Au Canada, une famille dépensera en moyenne entre 600$ et 750$ par enfant pour la rentrée scolaire 2026. Un montant qui demeure stable par rapport à 2025, selon une étude de Caddle, réalisée en partenariat avec le Conseil canadien du commerce de détail (CCCD) en 2025 et répétée cette année.
L’étude a été menée à l’échelle canadienne auprès d’un échantillon de près 1 400 parents.
«La fourchette de 600 $ à 750 $ par enfant peut sembler élevée puisqu’elle englobe l’ensemble des dépenses associées à la rentrée, notamment certains appareils électroniques pouvant être nécessaires, indique Francis Mailly, vice-président des affaires publiques au CCCD.
Cette donnée constituant une moyenne, les dépenses peuvent par ailleurs varier de façon significative selon l’âge de l’enfant, ses besoins, la région et les choix des familles.

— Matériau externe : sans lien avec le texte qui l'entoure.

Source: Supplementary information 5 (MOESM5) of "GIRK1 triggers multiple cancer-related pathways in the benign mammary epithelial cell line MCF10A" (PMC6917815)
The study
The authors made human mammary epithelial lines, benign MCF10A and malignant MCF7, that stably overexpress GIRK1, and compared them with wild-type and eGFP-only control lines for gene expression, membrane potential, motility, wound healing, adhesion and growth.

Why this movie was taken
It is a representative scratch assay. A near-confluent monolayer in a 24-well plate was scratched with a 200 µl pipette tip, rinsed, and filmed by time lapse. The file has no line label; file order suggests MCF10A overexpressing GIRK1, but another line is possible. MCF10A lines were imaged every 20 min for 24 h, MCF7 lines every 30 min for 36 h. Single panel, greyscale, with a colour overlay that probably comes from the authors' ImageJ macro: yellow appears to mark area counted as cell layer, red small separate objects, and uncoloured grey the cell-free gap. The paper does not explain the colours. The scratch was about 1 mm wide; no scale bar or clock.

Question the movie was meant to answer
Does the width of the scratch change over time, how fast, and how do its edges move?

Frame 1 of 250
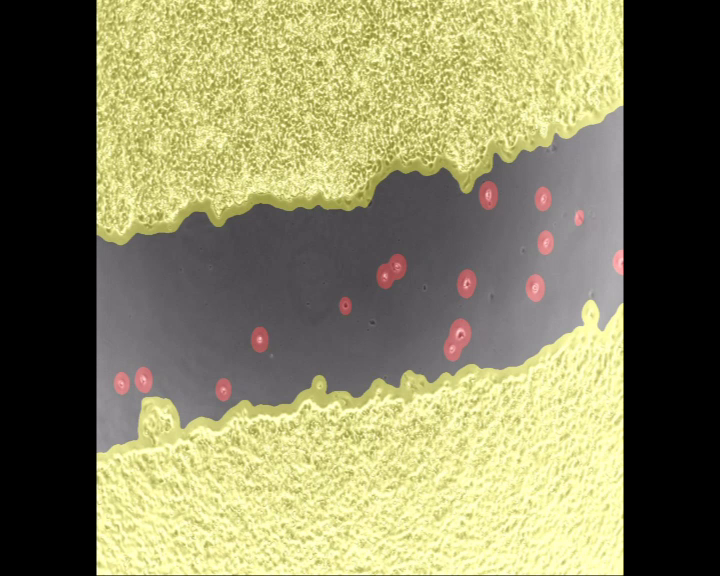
A sheet of human mammary epithelial cells has just been cut in two, and both halves still sit where the pipette tip left them. In such sheets, cells are held together by cadherin junctions and to the plate by integrins. In other scratched epithelia, lost neighbour contact and injury signals lead edge cells to polarise, extend Rac-driven lamellipodia and pull on their followers; division can also add cells, but more slowly. GIRK1 is a subunit of G-protein-gated potassium channels, so its overexpression could alter membrane potential, and with it calcium entry, cell volume or adhesion. The assay tests whether this changes closure, although one unlabelled movie cannot show a GIRK1 effect.

Here the cells on both sides are packed nearly confluent, and a continuous gap separates them. Its borders are jagged, with small teeth, a step and a bulging clump on one margin, which fits mechanical tearing better than organised migration; no broad lamellipodia are resolved. About fifteen small, separate objects lie in the gap, probably cells or fragments that survived the rinse, and they could later attach, die or be absorbed by the sheet. The analysis outline runs slightly beyond the textured cell border, so the true gap is somewhat wider than marked.

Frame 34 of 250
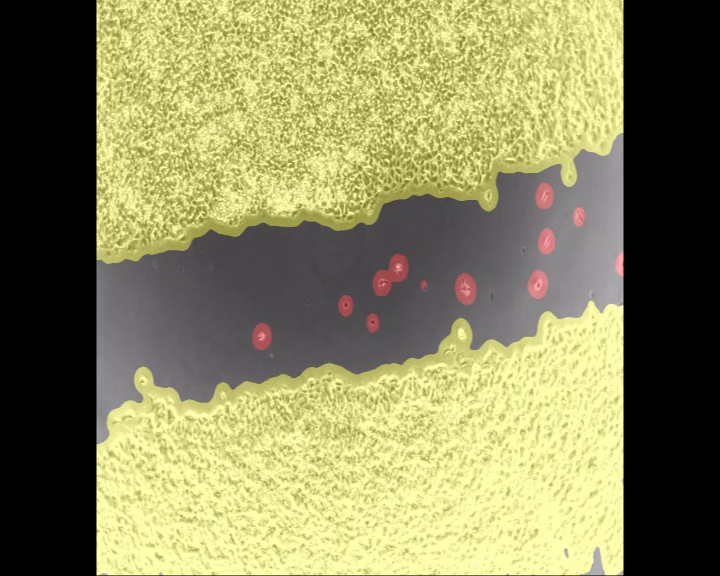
Both halves of the sheet are now migrating into the gap, and it has narrowed by nearly a quarter. The two margins contribute similar amounts and advance without a pause; closure is even quickest just after wounding, partly because stranded cells are taken into the outline. Cells a few rows behind each front move toward the gap at roughly a third to more than half of the front's speed, while cells far behind hardly move, so this is cell movement and not just a shifting outline. Such a gradient should stretch the rows near the edge, and outlines there, clearest behind the upper margin's step, look larger and more distinct, so the cells are probably spreading and thinning. That fits lamellipodial traction passed back through junctions better than growth by division, although neither lamellipodia nor divisions can be resolved. The fine teeth have smoothed and the clump on the lower margin has flattened, but the step persists, as expected if neighbours move forward together rather than as separate leader-led fingers.

Several objects near the margins have been reached by the sheet while barely moving themselves. In mid-gap, some rounded objects have become elongated and ridged, so they are probably surviving cells that have attached. The small dark ones stay unchanged and are probably debris. Grey patches deep in the lower sheet flicker, so they are counting errors rather than holes.

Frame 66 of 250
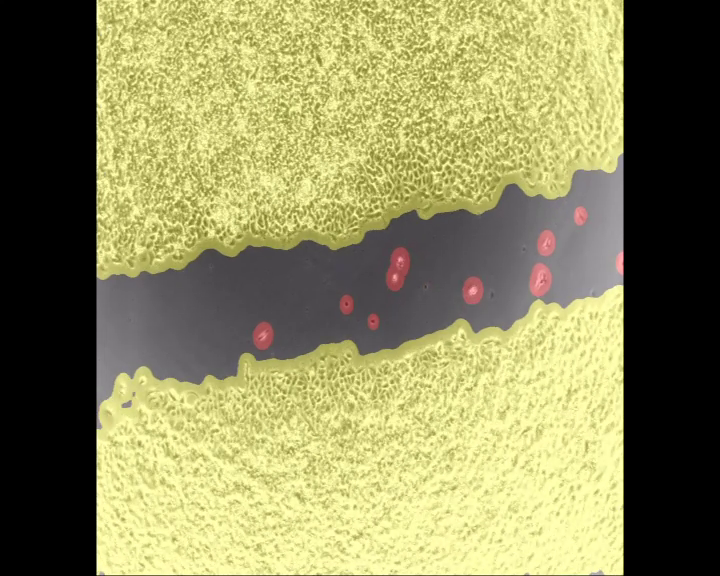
The sheet keeps closing the wound at nearly its initial pace. The gap is now roughly three-fifths of its starting width, and both margins have again contributed. Lack of slowing suggests that the edge cells still have room and traction. Larger, clearer outlines now extend several rows behind both fronts, which supports spreading and pulling passed back through junctions; added cells from division remain possible.

The upper margin's central step, which I said persisted, has now relaxed into a slope. On the lower margin, a new tooth with an elongated cell at its tip has persisted and advanced. It may be a short-lived leader, so migration is not purely an even front.

The upper sheet has absorbed a nearby isolated cell. In mid-gap, two others have come together, and a larger one shifted slightly, stretched, then rounded up, so these are probably living, motile cells. Rounding could precede mitosis, but no division is visible. The small dark objects stay put, as debris would.

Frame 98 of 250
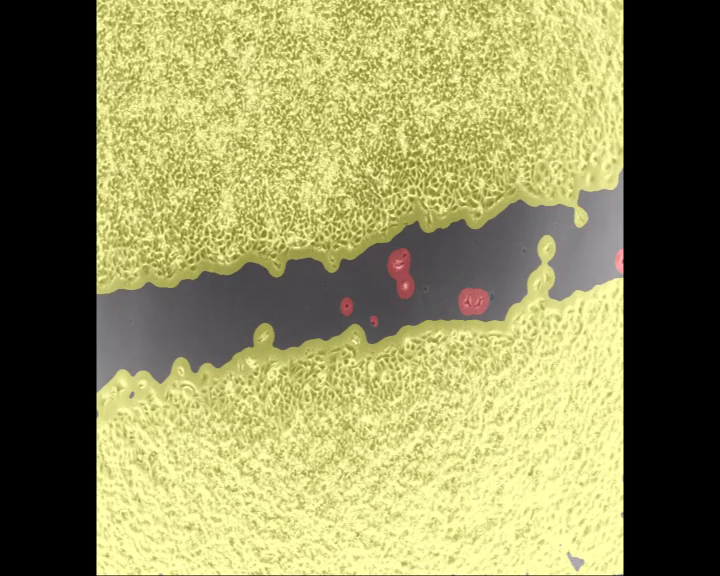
The sheet is still closing the wound, only slightly more slowly: a little over two-fifths of the original width is left, whereas the earlier pace would have left just under two-fifths. The upper half now advances further than the lower along the edge, so their contributions are no longer clearly equal. Room remains, so crowding is an unlikely cause; uneven traction or local shape is possible. Movement toward the gap also reaches deeper than at first: cells many rows back, which barely moved in the opening hours, now drift forward too. In wounded MCF10A sheets the zone of moving followers likewise widens with time, to about 500 µm [PMC12884785], so the pull of the edge is probably being passed back through junctions.

The lower margin's tooth rounded at its tip and was then levelled as neighbours caught up, supporting a short-lived leader. The upper margin has meanwhile grown two small pointed teeth, probably new edge cells pulling ahead.

In mid-gap, the large cell that had rounded widened into two mirror-like halves, which fits division, though nuclei are not visible. The neighbouring pair stayed together while shifting and changing shape, so they are probably alive and adherent. The counted layer now includes three separate cells that barely moved; its outline is padded, so true junctions with the sheet are unproven.

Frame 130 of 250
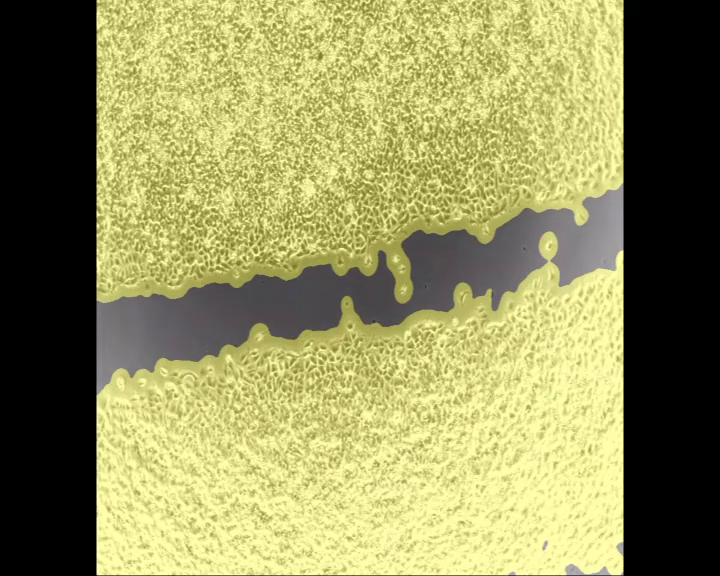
The sheet keeps closing the wound, and its pace has eased a little further: just under a third of the original width is left, so the slowdown was not a brief fluctuation. The two halves again contribute about equally on average, so the upper half's lead was temporary, but unevenly along their length. The lower front gained most where it took in isolated cells, toward the end with less gap, and hardly advanced at the opposite, wider end. Probably migration is limited by local traction or by drag from followers, since free surface remains; force is not measured.

The large mirror-halved cell in mid-gap separated into two adjoining cells, strengthening the case for division. The lower front's outline reached them; one stays rounded while the other loses its distinct form, probably by spreading or joining the sheet.

Of the upper margin's two pointed teeth, one was levelled and the other broadened into two cell-sized lobes, through division or a neighbour moving up beside it. In the mid-gap pair, the upper member widened and then resolved into two rounded bodies just as the upper front's outline reached it, so it too probably divided, or an edge cell crawled out beside it; the lower member hardly moved. Contact with the sheet flickers for another isolated cell, so junctions remain unproven.

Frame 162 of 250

Le CCCD ne peut toutefois confirmer ou infirmer si nous observons actuellement une hausse du coût des articles scolaires, les prix relevant des décisions commerciales propres à chaque détaillant.
«Cela dit, les articles scolaires ne sont évidemment pas à l’abri des pressions qui touchent l’ensemble du commerce de détail», précise M. Mailly.
Chasse aux aubaines
Selon l’étude Magasinage de la rentrée – Intentions d’achat en vue de la rentrée 2026 effectuée en avril, le prix demeure le principal facteur dans le choix du détaillant. Une part de 85% de parents cherchent activement les aubaines, ce qui fait des grandes surfaces un fréquent point de départ.
La très grande majorité des parents, soit 91%, ont l’impression qu’il en coûte plus cher pour se procurer des articles scolaires.
Est-ce que l’IA peut donner un coup de main dans cette chasse aux aubaines? «44 % des parents utilisent déjà un outil assisté par l’IA – ou expriment un intérêt pour un tel outil – afin d’établir des listes de courses, de trouver les meilleurs prix, de comparer des produits ou d’obtenir des recommandations de magasins locaux», indique l’étude de Caddle.
Le commerce en ligne est néanmoins loin de s’imposer : 99% des répondants ont affirmé aller en magasin pour l’ensemble de leurs achats. Les courses de la rentrée se prévoient tôt, et seulement 19% des personnes sondées prévoyaient une seule séance de magasinage.
«Les acheteurs qui éprouvent du stress ou de l’enthousiasme sont plus sensibles aux critiques qu’ils lisent et plus susceptibles de changer de marque après en avoir pris connaissance», révèle aussi l’étude.